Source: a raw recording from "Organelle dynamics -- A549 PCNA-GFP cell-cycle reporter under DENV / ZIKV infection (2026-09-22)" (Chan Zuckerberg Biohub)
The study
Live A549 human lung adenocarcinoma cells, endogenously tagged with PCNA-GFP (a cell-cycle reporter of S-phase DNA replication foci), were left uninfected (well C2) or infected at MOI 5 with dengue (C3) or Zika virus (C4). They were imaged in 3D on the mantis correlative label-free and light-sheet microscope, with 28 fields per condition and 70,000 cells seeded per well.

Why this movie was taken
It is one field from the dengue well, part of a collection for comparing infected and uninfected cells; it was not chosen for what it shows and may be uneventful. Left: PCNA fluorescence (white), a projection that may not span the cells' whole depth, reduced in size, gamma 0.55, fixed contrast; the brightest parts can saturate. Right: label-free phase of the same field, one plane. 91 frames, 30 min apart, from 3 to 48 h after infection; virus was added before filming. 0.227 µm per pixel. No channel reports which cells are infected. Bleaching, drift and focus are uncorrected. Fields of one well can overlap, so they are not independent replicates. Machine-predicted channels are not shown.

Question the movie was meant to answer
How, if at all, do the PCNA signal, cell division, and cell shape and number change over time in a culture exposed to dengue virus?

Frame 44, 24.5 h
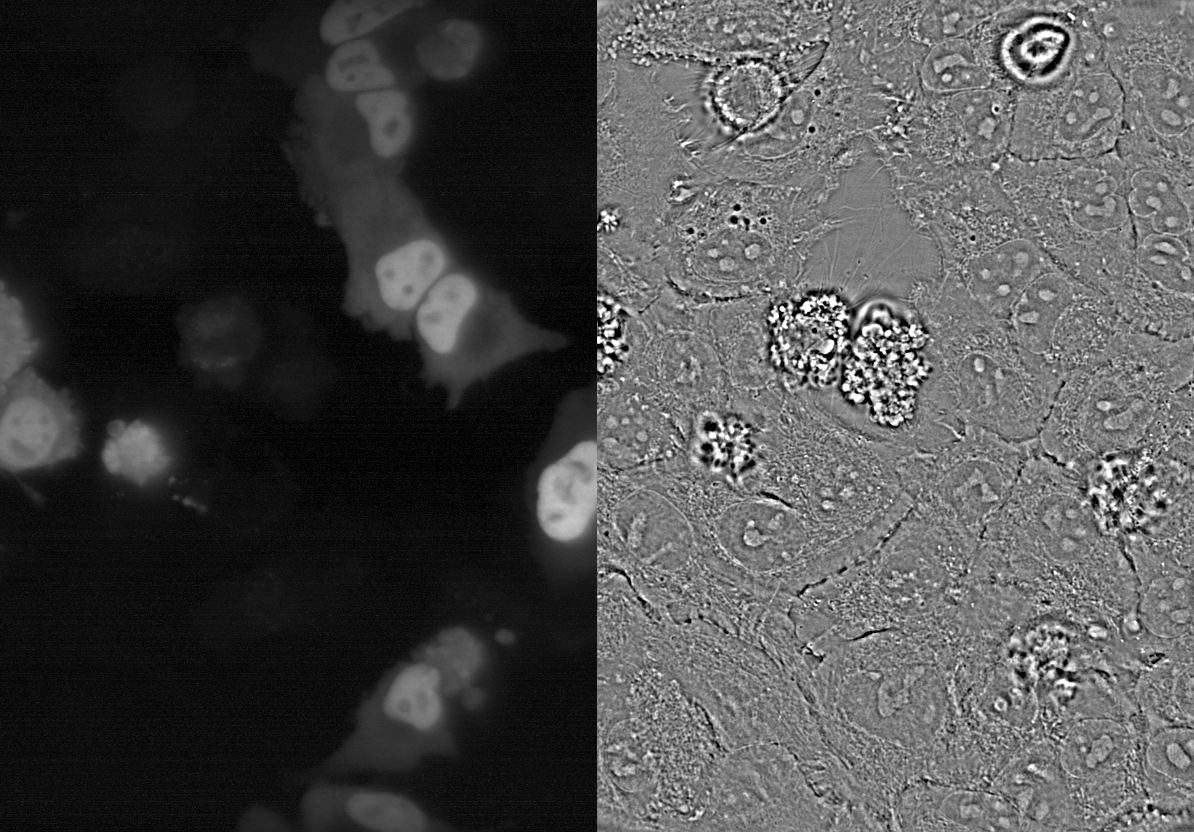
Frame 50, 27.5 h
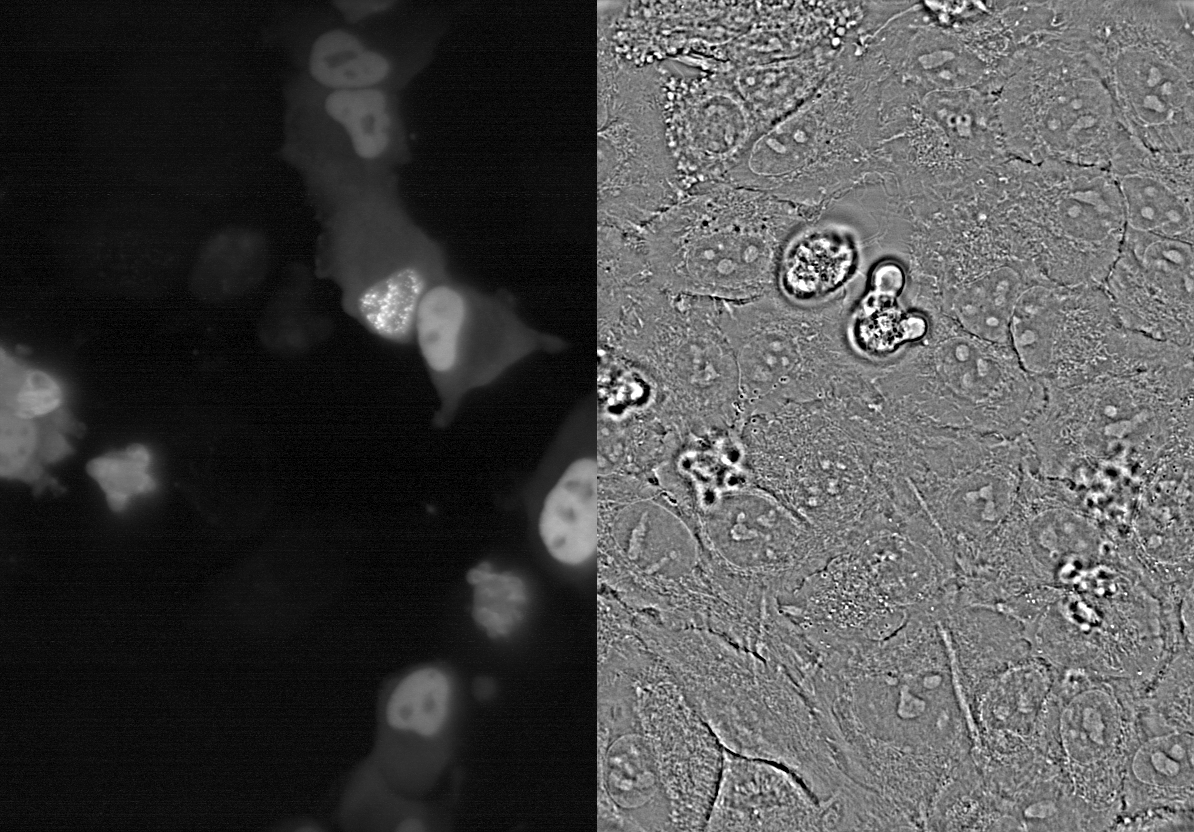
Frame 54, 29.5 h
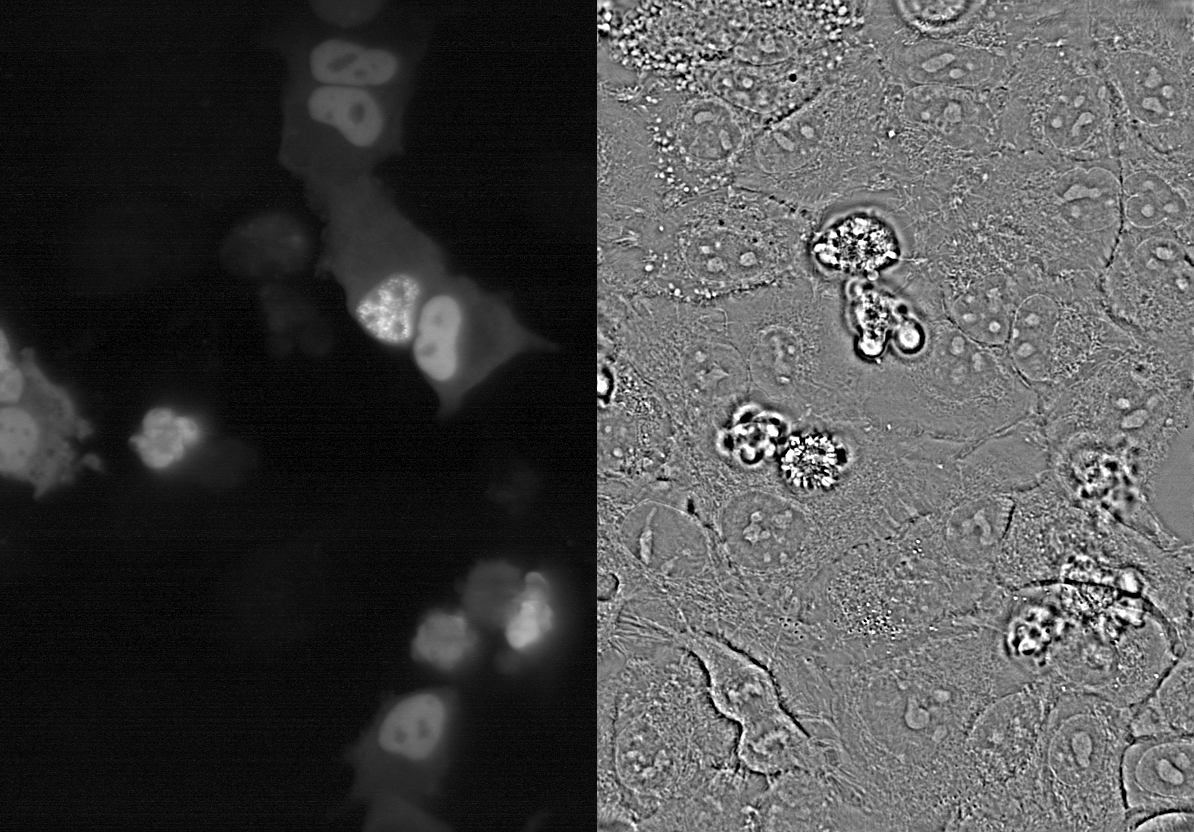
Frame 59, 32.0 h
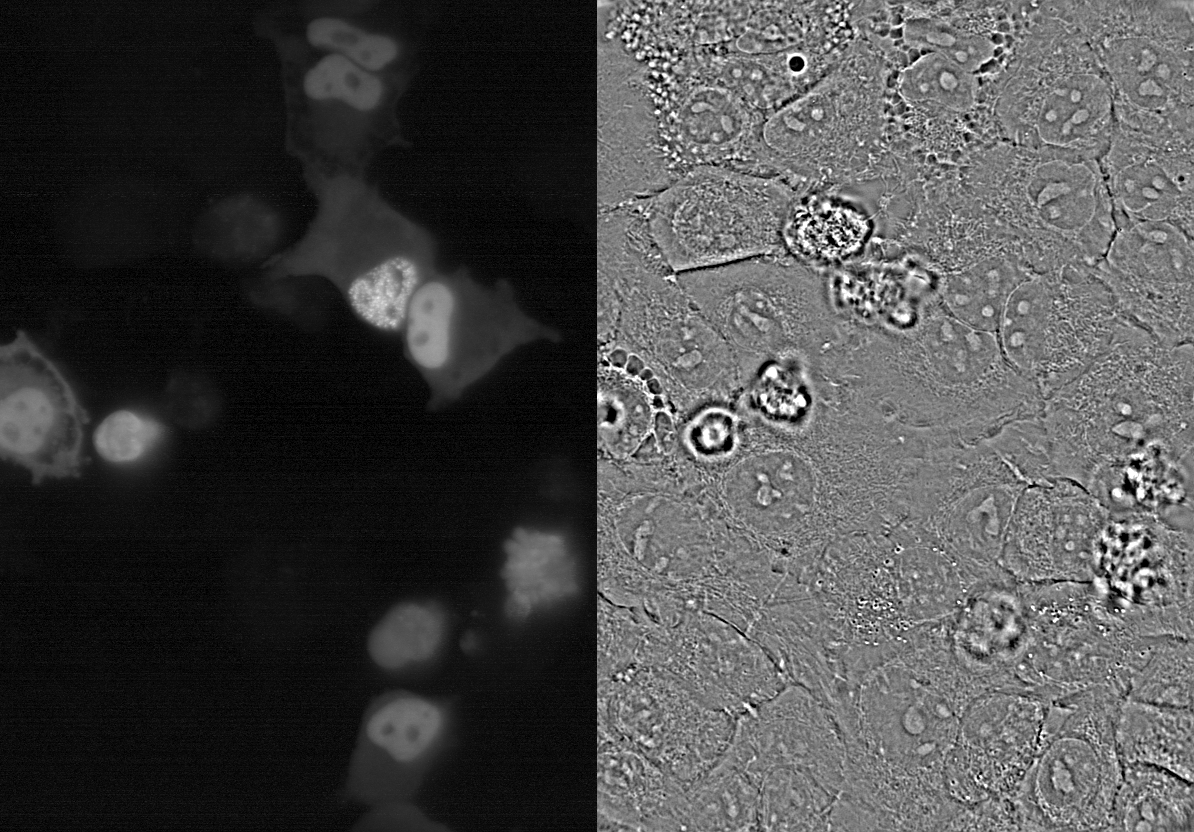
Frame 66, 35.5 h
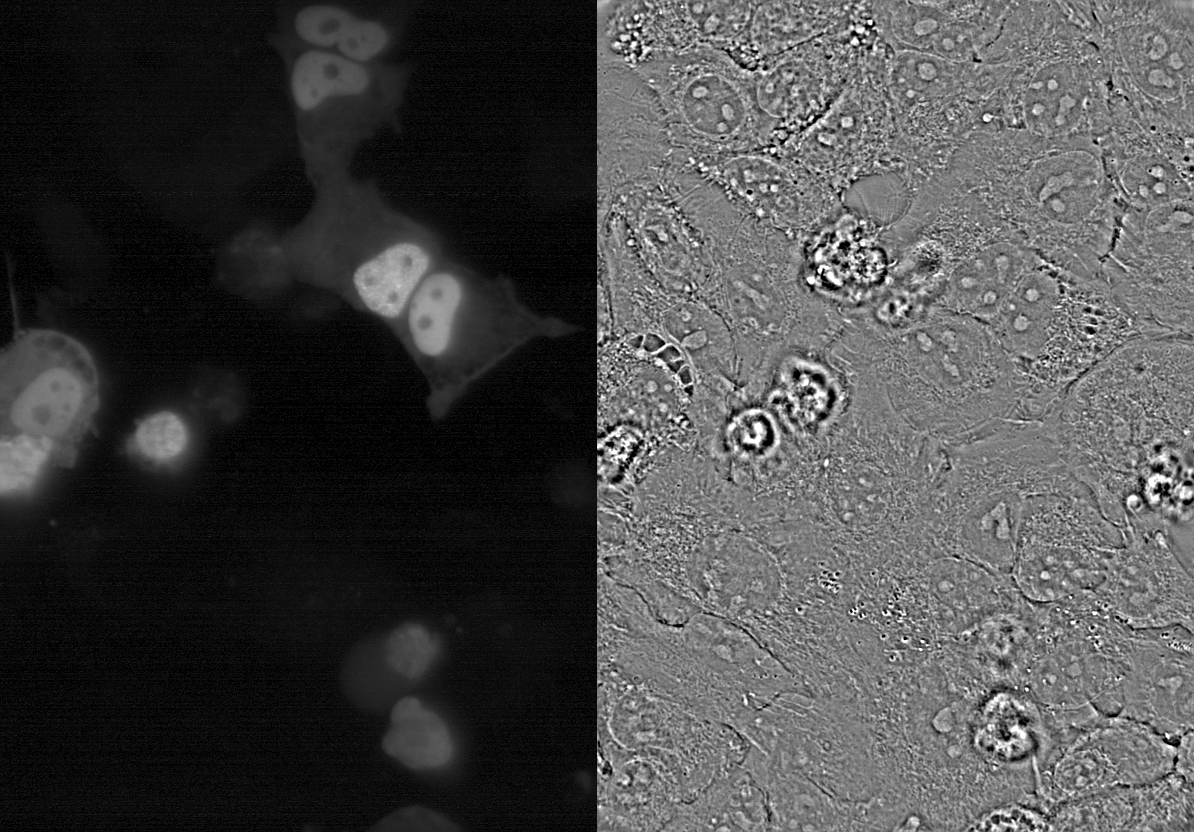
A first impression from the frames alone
Tagged cells are almost eliminated while most of the untagged sheet persists and keeps dividing. Frames: by 48 h one clearly intact tagged nucleus is left, whereas phase shows a largely continuous sheet with clear nuclei. Some cells with little or no PCNA signal also die. The notes report that uninfected tagged cells persist on the same schedule. Inference: endogenous tagging, or the clone carrying it, may be hypersensitive to infection, or the tagged clone may be more permissive to dengue than the dark cells. The difference could also be chance in one field.

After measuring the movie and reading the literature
Glowing cells vanish faster in virus wells
In virus-treated fields, 37 of 45 cells carrying the glowing replication marker were lost between 20 and 48 hours while the number of dark neighbours fell less, but because dark cells were still dividing and were not followed one by one, it is not shown that each glowing cell was more likely to die.

The deciding test, per-cell death in dark cells followed through births and field crossings, was not done; a last attempt to view the frames returned nothing. What follows compares net counts.

The culture is a mosaic in which a minority of cells carry PCNA-GFP. In the main dengue field 13 tagged nuclei were intact at 20.5 h and 1 of 13 at 48 h, while dark nuclei went from about 31 to 23. Many tagged cells blebbed and collapsed in sampled frames, though at least one left the field. Dark cells also died, and about three rounded as if in mitosis.

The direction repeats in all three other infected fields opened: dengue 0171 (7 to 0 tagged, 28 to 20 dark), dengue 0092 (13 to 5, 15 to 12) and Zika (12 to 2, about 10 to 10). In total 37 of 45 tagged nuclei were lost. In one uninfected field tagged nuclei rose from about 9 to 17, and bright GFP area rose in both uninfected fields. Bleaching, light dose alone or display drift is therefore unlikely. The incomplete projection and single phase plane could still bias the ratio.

☆ ☆ ☆

> [TASK GOAL]: Please go through the listing and return each line that has "Zika" in it.

> [SOLUTION TO THIS TASK]:
Live A549 human lung adenocarcinoma cells, endogenously tagged with PCNA-GFP (a cell-cycle reporter of S-phase DNA replication foci), were left uninfected (well C2) or infected at MOI 5 with dengue (C3) or Zika virus (C4). They were imaged in 3D on the mantis correlative label-free and light-sheet microscope, with 28 fields per condition and 70,000 cells seeded per well.
The direction repeats in all three other infected fields opened: dengue 0171 (7 to 0 tagged, 28 to 20 dark), dengue 0092 (13 to 5, 15 to 12) and Zika (12 to 2, about 10 to 10). In total 37 of 45 tagged nuclei were lost. In one uninfected field tagged nuclei rose from about 9 to 17, and bright GFP area rose in both uninfected fields. Bleaching, light dose alone or display drift is therefore unlikely. The incomplete projection and single phase plane could still bias the ratio.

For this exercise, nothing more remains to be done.